4月11日、公明党の山口那津男代表は党首討論で、社会保障と税の一体改革などをめぐって、野田佳彦首相と論戦を交わしました。山口代表は、民主党が主張する年金抜本改革関連法案が先送りされていることなどから、一体改革は「説得力がなく、社会保障が置き去りの増税先行法案」と批判。さらに、反対論がくすぶる民主党内をまとめ切れない首相のリーダーシップを問いただしました。
 討論の冒頭、山口代表は、消費税増税法案が先月30日に提出されたものの、「いまだに与党側から、どう審議するのか、全く相談がない。審議方針を早く政府・与党で決断して示してもらいたい」と要請。公明党は“増税先行法案”の問題点を国会審議で堂々と議論していく考えを示すとともに、同法案について「首相が早期成立を言うならば、4月中に審議入りさせるというリーダーシップを示すべきだ」と強調しました。

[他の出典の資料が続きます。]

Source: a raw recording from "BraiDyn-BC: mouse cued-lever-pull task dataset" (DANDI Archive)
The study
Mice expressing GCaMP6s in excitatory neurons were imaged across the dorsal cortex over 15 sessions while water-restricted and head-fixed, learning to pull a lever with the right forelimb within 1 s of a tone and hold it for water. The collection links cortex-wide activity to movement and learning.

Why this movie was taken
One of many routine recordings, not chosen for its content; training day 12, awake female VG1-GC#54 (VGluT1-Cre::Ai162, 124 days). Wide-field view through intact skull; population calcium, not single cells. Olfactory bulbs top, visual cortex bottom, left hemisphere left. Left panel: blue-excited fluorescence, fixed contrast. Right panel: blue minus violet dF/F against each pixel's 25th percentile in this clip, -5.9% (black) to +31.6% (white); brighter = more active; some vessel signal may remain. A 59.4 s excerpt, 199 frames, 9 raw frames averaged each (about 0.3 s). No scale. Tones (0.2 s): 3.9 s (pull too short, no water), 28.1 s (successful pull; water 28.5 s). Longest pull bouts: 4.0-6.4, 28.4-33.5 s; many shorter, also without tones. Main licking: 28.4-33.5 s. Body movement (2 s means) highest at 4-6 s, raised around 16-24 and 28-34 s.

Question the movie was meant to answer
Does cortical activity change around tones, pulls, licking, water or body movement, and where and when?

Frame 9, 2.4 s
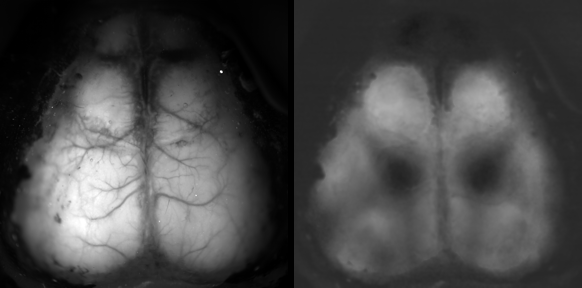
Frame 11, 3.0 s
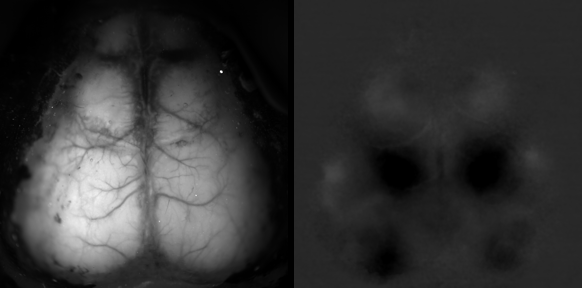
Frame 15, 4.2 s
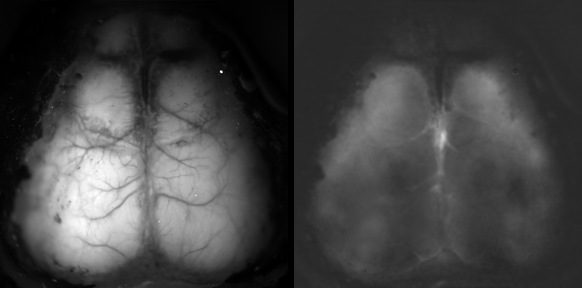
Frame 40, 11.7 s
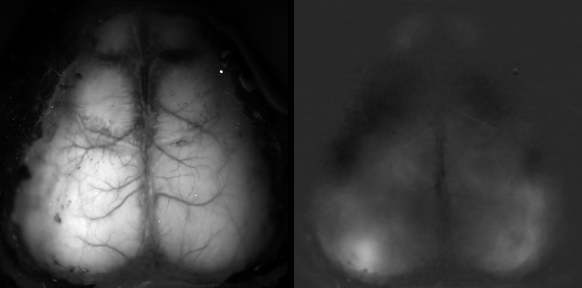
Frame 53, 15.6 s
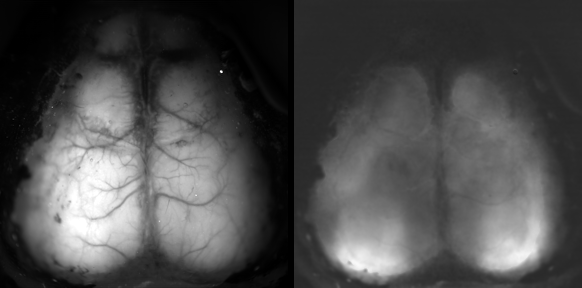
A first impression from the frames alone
Discrete paired body-map patches drop out of otherwise active cortex, then become the most active region during movement. The frames show two compact, mirrored patches that stay low while frontal, lateral and midline cortex light up (2.4, 49.2, 56.1 s). The same territory is strongly active with pulls (20.1, 30.3, 32.7 s). At 2.4 and 56.1 s the patches rise a little with the burst but stay well below their surroundings, so they look like regional holes in a shared event. Loss of limb input during stillness is the simplest explanation. Active gating of body-map cortex while the mouse holds still or prepares is the more interesting guess. Patch size also varies: small discs at 54.3 s, large blobs at 3.3 s, which suggests graded recruitment within the map.

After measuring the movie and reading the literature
Likely limb-touch cortex quietens when mice move less
Two mirrored spots on the mouse brain surface, probably limb and trunk touch areas, brighten when the body moves and were darker than their neighbours in 28 brief episodes across five of six movies, 23 of them during below-average movement.

The mouse's dorsal cortex contains a mirrored pair of parietal patches, probably limb and trunk somatosensory cortex by position, whose activity relative to neighbouring cortex rises and falls with body movement. What drives the fall was not tested: there was no atlas, limb video, raw violet channel or inhibitory-cell recording.

The holes are real. At 2.4, 49.2 and 56.1 s both patches lie well below frontal, lateral or midline cortex, and at 32.7 s the left patch is the brightest region measured. Across six movies I counted 28 hole epochs, in five movies; the sixth had none. In 26 of 28 the blue fluorescence alone shows a clear deficit, and the main clip shifts by no more than 0.15 px.

Processing does shape the picture. Zero is each pixel's 25th percentile in an active clip, which deepens the lows, and black clipping prevents any claim about patch size. Averaging nine raw frames and slow GCaMP6s decay blur timing. None of these would by itself produce a mirrored, local deficit that repeats across mice, but a slow vascular share remains possible.

The patches do not behave alike in every burst. Before the hole peak they rise a median 0.39 of their neighbours' rise: nearly fully in 8 of 28 epochs, partly in 11, hardly or not at all in 9.

Movement is the best single explanation. Contrast correlates with two-second body movement in six of six movies from four mice, including an untrained resting mouse (r = 0.45-0.84; one session is weak, with 3 of 29 shifted controls as high), and 23 of 28 holes fall in below-average movement. Against it, five holes do not, 30-64% of contrast variance is unexplained, and frontal cortex follows movement even more closely in two sessions.

Active gating is possible but unproven. Before self-initiated pulls, contrast is lower than at matched times in 11 of 16 comparisons and not in five, and holes are not significantly timed to pulls in any of five movies. Dips precede 8 of 17 tones, but tones follow an interval that pulls extend, so they select quiet moments.

The nearest paper I opened, PMC9671502, already reports limb cortex as most informative about coming lever pulls, with decreasing movement and a negative phase beforehand. Limb cortex is also known to separate rest from running and to depolarise with running. The source paper reports pull-related somatosensory activity, not these holes, in the passages read. What is left as new is the single-event picture: a new case of a known kind.

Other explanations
1. Active gating or pre-movement suppression (about 10%, in addition).
For: contrast reaches a low 0.3-0.9 s before isolated pulls in 4 of 5 task movies. With tone-triggered pulls excluded and time since last pull matched, contrast is lower before pulls in 11 of 16 comparisons. Nine epochs show non-participation.
Against: the other 5 of 16 go the other way; VG1-GC#116 shows none (0 of 2); three of the 11 come from the resting mouse when movement is also lower; frames are few and not independent. Holes are not significantly timed to pulls in 0 of 5 movies tested at p < 0.05 (p = 0.63, 0.07, 0.05 [0.053], 0.14, 0.15). The strongest pre-pull lows in both later sessions of this mouse precede tone-triggered pulls (-4.3 and -4.9), where the task selects quiet.

2. Tone anticipation. For: contrast was -5 to -9 before 8 of 17 tones. Against: 9 of 17 had no such dip, and tones come only after a 3-4 s interval that any pull extends.

3. Haemodynamics. Against: 26 of 28 holes are present in blue alone. A vascular contribution to blue is not excluded, because no raw violet channel is in the clip and regression correction could not be run.

4. Display or baseline. Partly true: it deepens the lows but does not create them.

5. Drift or focus. Rejected for the main clip: 0.15 px or less.

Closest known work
Nearest: PMC9671502 (opened by passages). Same: wide-field calcium imaging in head-fixed lever-pulling mice; limb somatosensory cortex generally most informative about upcoming pulls; body movement tends to decrease before pulls; a single negative phase starting about 5 s before self-initiated pulls after lockout. Differs: averages and decoding in an uncued task. Left as new: only the single-event picture of paired holes while neighbours are active, and their link to low movement in this dataset.

PMC10986998 (opened). Same: forelimb/hindlimb S1 best separates run from rest (AUC 0.966). Differs: treadmill, decoder importance.

PMC5883328 (opened by passages). Same: a limb sensorimotor region depolarises with running, unlike barrel cortex. Differs: voltage sensor, running.

PMC8285666 (opened by passages). Same kind as the gating rival: active suppression of orofacial sensorimotor cortex while adjacent secondary motor cortex rises. Differs: orofacial area, whisker-cued delayed licking.

PMC10120783 and PMC12871110 (opened by passages): no such hole in those passages.

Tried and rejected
- Drift: 0.15 px or less.
- Violet subtraction as sole cause: 26 of 28 holes also in blue.
- Pure baseline effect: holes shrink but remain.
- My own first idea that the holes are mostly an inherited low: narrowed, since only 8 of 28 show near-full participation in the burst.
- Cue-specific drop: confounded by the no-pull interval.
- Holes timed to pulls: not significant.
- Graded patch size at 3.3 s: untestable, clipped.
- Not runnable: atlas registration, regression-based blood correction, limb video, inhibitory recording.
- A check crashed after the main movie and was rerun as; a check (search) was refused.

 さらに、民主党内で反対論がくすぶる中で、首相が今国会成立に「政治生命を懸ける」と発言していることを踏まえ、「否決されるか、採決できずに会期末を迎えることになれば、しかるべき決断をする覚悟があるのか」と質しました。
 これに対して首相は「政治家としての集大成の思いを込めて表現した。そういう覚悟であることは理解してもらいたい」と述べました。
 また、山口代表は、政府が「社会保障と税の一体改革」と言っても、社会保障の全体像が示されず、民主党の主張する年金抜本改革の法案提出が先送りされていることなどから、「説得力がない」と厳しく批判。その上で、「(年金)抜本改革の具体案を示すのか、取り下げるのか。後期高齢者医療制度を廃止して見直すと言うが、いまだに提案の見通しが立たないのをどうするのか」と迫りました。
 これに対し、首相は「全て一緒の法案提出ではないが、基本的には一体的に議論できる環境は整えることができる」と強弁しました。
 所得の低い人ほど負担が重くなる消費税の逆進性の対策に関しては、山口代表が「具体的な案が示されず、増税の数字や時期だけが突出している」と指摘すると、首相は「複数税率は考えずに、給付つき税額控除にしたい」と述べました。
 その一方で首相は、「社会保障を支える財源を公明党はどう考えているか」と逆質問。山口代表は「行政改革も、(税の)自然増収を図る経済対策も必要だ。消費税も含む税制全体の抜本改革をやるという方針は、すでに明らかにしている」と述べ、「消費税だけを上げろとは一度も言ったことがないし、消費税を否定もしていない」と明確に答えました。
 最後に、山口代表はガソリン価格高騰で運送業界や被災者の生活に影響が及んでいることを挙げ、「全国から悲鳴が上がりつつある。政府は早急に(対策に)取り組むべきだ」と強調。首相は「早急に取り組みたい」と応じました。